SNP ID TP14763 was associated with TPC and the most significant blastx hits correspond to proteins containing a Myeloblastosis (MYB) DNA-binding domain. MYB is a large gene family that controls several processes like responses to biotic and abiotic stress, nutrient deficiency, hormone responses, trichome development, cellular proliferation and differentiation, cell shape and petal morphogenesis, primary and secondary metabolism, and defense [94]. Most notably for our study, several MYB transcription factors (TFs) have been reported to regulate the phenylpropanoid pathway, which produces several important phenolic compounds such as flavonoids [95,96,97]. In Vaccinium species such as bilberry, highbush blueberry and bog bilberry, potential R2R3 MYB genes involved in flavonoid biosynthesis have been found [98,99,100,101,102]. This SNP-bearing DNA region is worth of more in depth studies on the genetic changes related with different phenolic compound phenotypes. TFs are good targets for modifying complex traits in plants, thus we can expect that a technology based on TFs could lead the future of successful biotechnology crops [94]. The advent of transcriptome and genome databases for some Vaccinium species [99,100,101, 103,104,105] has revealed different families of TFs with potential roles in flavonoid biosynthesis. These databases, including ours, constitute an important resource to understand the signaling network involved in the regulation of these compounds’ synthesis.

Antioxidant properties and phenolic compounds have been measured in some European and North American cultivars (e.g. [9, 106]). Overall, the antioxidant properties, total phenolic, flavonoids, and anthocyanin content of these cultivars are lower than those of wild clones, which have been explained by phenology-related physiological differences between them. Cultivars do not show a significant variation of antioxidant activity (<50 GAE mg/g FW), whereas wild clones can vary more (125–200 GAE mg/g FW) [9]. North American cultivars can vary significantly with respect to total anthocyanin, total phenolic, and total tannin content [106]. Cultivars must be added to this genomic assay for a more comprehensive discovery of health-associated SNPs. For these markers to be used for lingonberry breeding, the differential expression of these SNP-containing genes should be first tested in response to environmental conditions in order to better understand their regulation mechanism. The heritability mode of these health-associated SNPs should also be investigated. A genetic linkage map should be constructed in a standard reference population for identifying markers that are close to the target genes associated with healthy traits. As the success of a breeding program depends on how closely associated these markers are to the healthy traits, other methods to achieve this could include quantitative trait loci analysis, association mapping, classical mutant analysis, and bulk segregant analysis [107].
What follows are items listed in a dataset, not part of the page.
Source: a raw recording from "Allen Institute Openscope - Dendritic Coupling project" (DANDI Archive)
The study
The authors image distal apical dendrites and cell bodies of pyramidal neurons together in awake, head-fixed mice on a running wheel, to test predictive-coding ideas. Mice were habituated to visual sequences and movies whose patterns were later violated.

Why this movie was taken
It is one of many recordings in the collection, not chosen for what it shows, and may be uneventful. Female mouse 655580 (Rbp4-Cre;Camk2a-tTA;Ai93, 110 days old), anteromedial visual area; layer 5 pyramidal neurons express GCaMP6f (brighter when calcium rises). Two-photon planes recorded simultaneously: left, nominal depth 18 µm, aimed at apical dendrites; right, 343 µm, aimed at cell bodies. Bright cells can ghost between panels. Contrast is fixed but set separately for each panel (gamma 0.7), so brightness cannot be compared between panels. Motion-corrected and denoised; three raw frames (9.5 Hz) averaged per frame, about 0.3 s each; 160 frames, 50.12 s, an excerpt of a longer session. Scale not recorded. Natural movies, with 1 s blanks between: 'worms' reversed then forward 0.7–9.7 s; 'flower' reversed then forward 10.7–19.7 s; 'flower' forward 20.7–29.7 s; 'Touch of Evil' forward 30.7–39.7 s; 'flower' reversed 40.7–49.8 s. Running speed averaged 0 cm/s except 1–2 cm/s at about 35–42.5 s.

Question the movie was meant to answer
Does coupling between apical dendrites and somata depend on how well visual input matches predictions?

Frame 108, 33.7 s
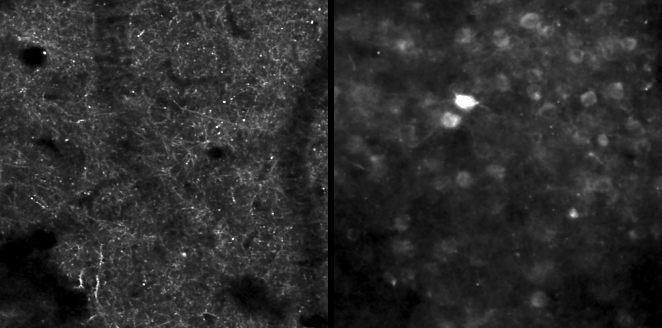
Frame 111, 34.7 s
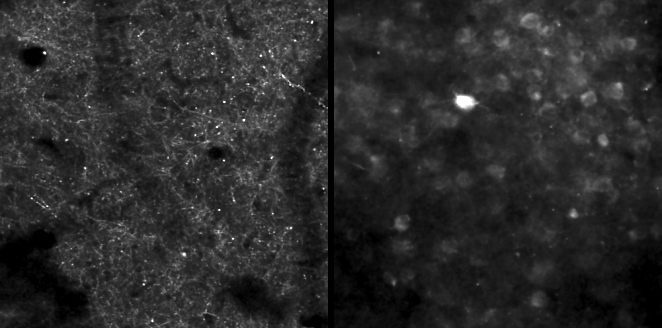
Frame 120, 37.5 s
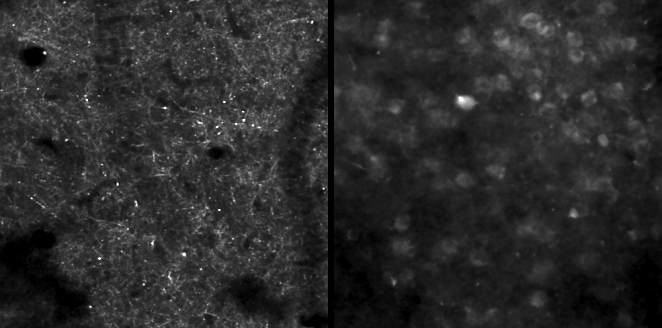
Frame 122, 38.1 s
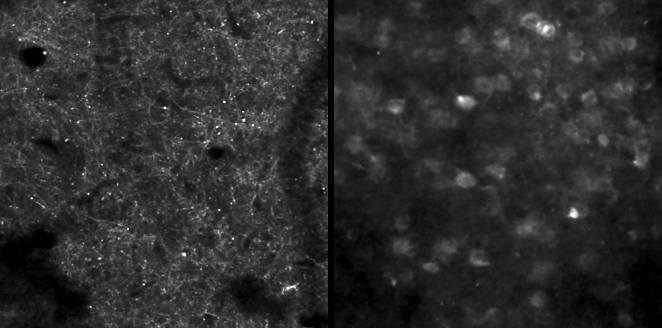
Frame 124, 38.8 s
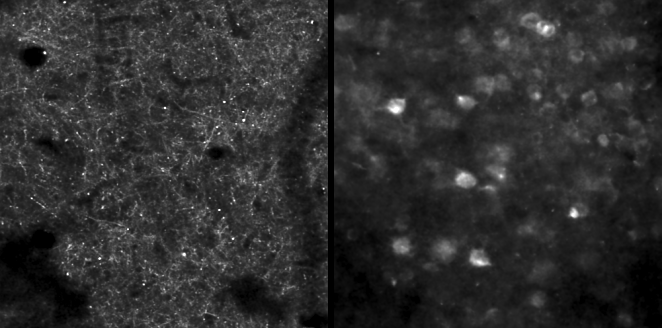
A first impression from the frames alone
Cell outlines change shape together around the running bout, so the sampled depth may have shifted and contributed to the 38-41 s 'recruitment'. Seen: until about 32.8 s the mid-field soma is a faint blur, its neighbour is a smooth oval, and a small structure above them is an open curl. From 33.7-37.5 s the soma gains a firm outline, the neighbour becomes triangular with a bright spot, and the curl becomes a small closed ring. The angular and round somata lose outline in the same period and partly regain it by 42.9-44.1 s. Inference: calcium changes brightness but should not redraw several outlines together, so a small axial shift of the tissue is likely. It begins slightly before the reported run, so posture may be involved. The late group, the diffuse rise in both planes and the many-site tuft flash at 39.1 s could be partly focus changes. Real firing is still likely, because some cells rise strongly and at different times.

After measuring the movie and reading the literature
Deep tissue briefly left focus during a run
Around one short, slow run, 16 of 135 small stable landmarks in the deep image plane faded and came back, as expected if the tissue moved slightly in depth, but the eight cells that lit up during or just after it brightened far more than that shift can explain.

Two tests this claim needs could not be run: matching to a z-stack, and repeating the event in another running bout. Depth was therefore not measured, and a cause by running rests on one bout in one mouse.

What is seen is this. In the deep plane, 16 of 135 small stable landmarks faded at 38 s and came back; the same rule gave at most 3.9% elsewhere in the clip. The clearest were almost gone at 36-38 s and sharp again by 42-43 s. Sideways movement stayed below 0.6 pixel even locally. A brief depth shift of the tissue is the likeliest reading, about 85%. Against it: most landmarks did not meet the rule, the median steady landmark dimmed by only 13%, comparison with the previous day's images was inconclusive, and a control movie without running reached 5 of 49.

The first reader's outline changes hold for two of five named structures. The mid-field soma and its neighbour changed modestly before firing. The curl varies throughout, and the angular and round somata kept their shape at 35-37.5 s.

The shift does not explain the 38-41 s recruitment. All eight later-bright cells were still at 0.99-1.29 times baseline when example landmark contrast was 0.37. At similar contrast during recovery, seven were at 2.0-6.8 times and the eighth rose later, to 5.9 times. All eight showed peaks again at 43-48 s. Their firing is real, with at most a modest focus contribution.

Processing matters for timing. Background noise stays correlated for about 6.3 s, which implies that denoising mixes roughly 3 s either side of each frame. A true step at 36.0-40.5 s, inside the run, fits as well as an earlier start, so no pre-run posture change is required. A larger denoising artefact cannot be fully excluded without raw frames.

The superficial plane showed no landmark loss at the bout; some structures brightened, probably with activity. Its diffuse rise and tuft flash are therefore not shown to be focus changes, nor are they excluded as such.

Run-linked depth shifts are known: Ryan and colleagues measured shifts commonly up to 5 um in mouse visual cortex, with small structures dimming or brightening (PMC7318612). The only new hint is an unequal effect on two planes, and that is untested beyond this bout. The practical result is a caution about small structures at about 34-42 s in this recording, while its large somatic responses stand.

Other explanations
1. Calcium changes only (about 8%). For: cells and some puncta change with their own activity; surround ring up 4%; the recruited cells are active then. Against: steady puncta lose contrast after linearising and local subtraction, and recover together.
2. Depth shift created the recruitment (about 3%). Against: matched-contrast comparison in 8 of 8 cells and later transients.
3. Local xy warping (about 5%). For: tile shifts slightly above control. Against: maximum 0.57 px, well inside the search radius.
4. Processing: denoising, three-frame averaging, 8-bit gamma display or excerpting. Blur of about +-3.1 s certainly shapes the timing and could alter faint puncta; raw frames are unavailable, so production of the whole effect by denoising is not excluded (about 5%). Fixed contrast and linearising argue against display scaling; averaging or excerpting would not remove selected puncta.
5. Equal rigid shift of both planes: not shown. The superficial plane lost no landmarks, against a rigid shift unless its puncta are less depth-sensitive or masked by activity.
6. Shift unrelated to running (about 15%): other no-run movies show smaller losses, one of 5/49.

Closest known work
PMC7318612 (opened at passages): head-fixed mouse V1 at 180-300 um; running commonly shifts the imaging plane by up to 5 um, never above 8 um. Its text for Fig. 2E describes one ROI dimming and another brightening in two running bouts, and for Fig. 7C depth shifts with locomotion. Same: locomotion-linked, reversible changes of small structures, somata less affected. Differs: VIP boutons in V1 and measured depth; here L5 neurons in AM, two planes, no z-stack, 1-2 cm/s. Left as new: only the hint, from one bout, that the deep plane was affected and the superficial plane was not.
PMC10192216 and PMC10860604 (opened at passages): same programme, Z-drift anticipated.
PMC6974354 (search listing only, not opened): soma-tuft coupling and locomotion.

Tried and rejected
Depth template from the same field a day earlier: small fine-scale rise in the deep plane (0.013 against about 0.002, SD about 0.005), no response in the superficial plane; did not give direction and does not independently confirm the shift. First puncta count selected on the change itself and had a large null (39 up, 52 down against 53 up, 85 down of 316), so it was replaced. PCA and frame similarity mark 39 s in both planes but mix depth with activity. A check failed on a library argument; a check returned nothing and was rerun as 36 and 37. Some searches gave nothing useful.

We acknowledge the current discussion on the utility of restriction site associated DNA sequencing such as RADseq or GBS to detect loci under selection [108,109,110] and recognize that very likely there are still undetected potential adaptive loci in V. vitis-idaea. While accounting for the extent of linkage disequilibrium in a study system is an important consideration, the alternative methods proposed by Lowry et al. [108] – transcriptome sequencing, exon capture, whole genome sequencing and pool-seq – are also subject to equivalent limitations and require a larger genomic resource investment which is not available for many non-model plant species such as V. vitis-idaea. While the 132 putative SNPs identified in this study could be useful for the selection of genotypes with desirable climatic adaptations for breeding in a region with similar environmental conditions, further studies are needed to identify SNPs associated to abiotic and biotic stress. Finally, empirical validation of SNPs and the function of the annotated genes are required to corroborate the identified loci as adaptive.

Conclusions

This study generated the first published genomic resource for V. vitis-idaea, and highlighted promising functional markers for molecular breeding in this species. Further studies are needed to validate the identified 132 putative loci associated to environmental variables and phenotypic traits, and to decipher the molecular basis of their role in local adaptation.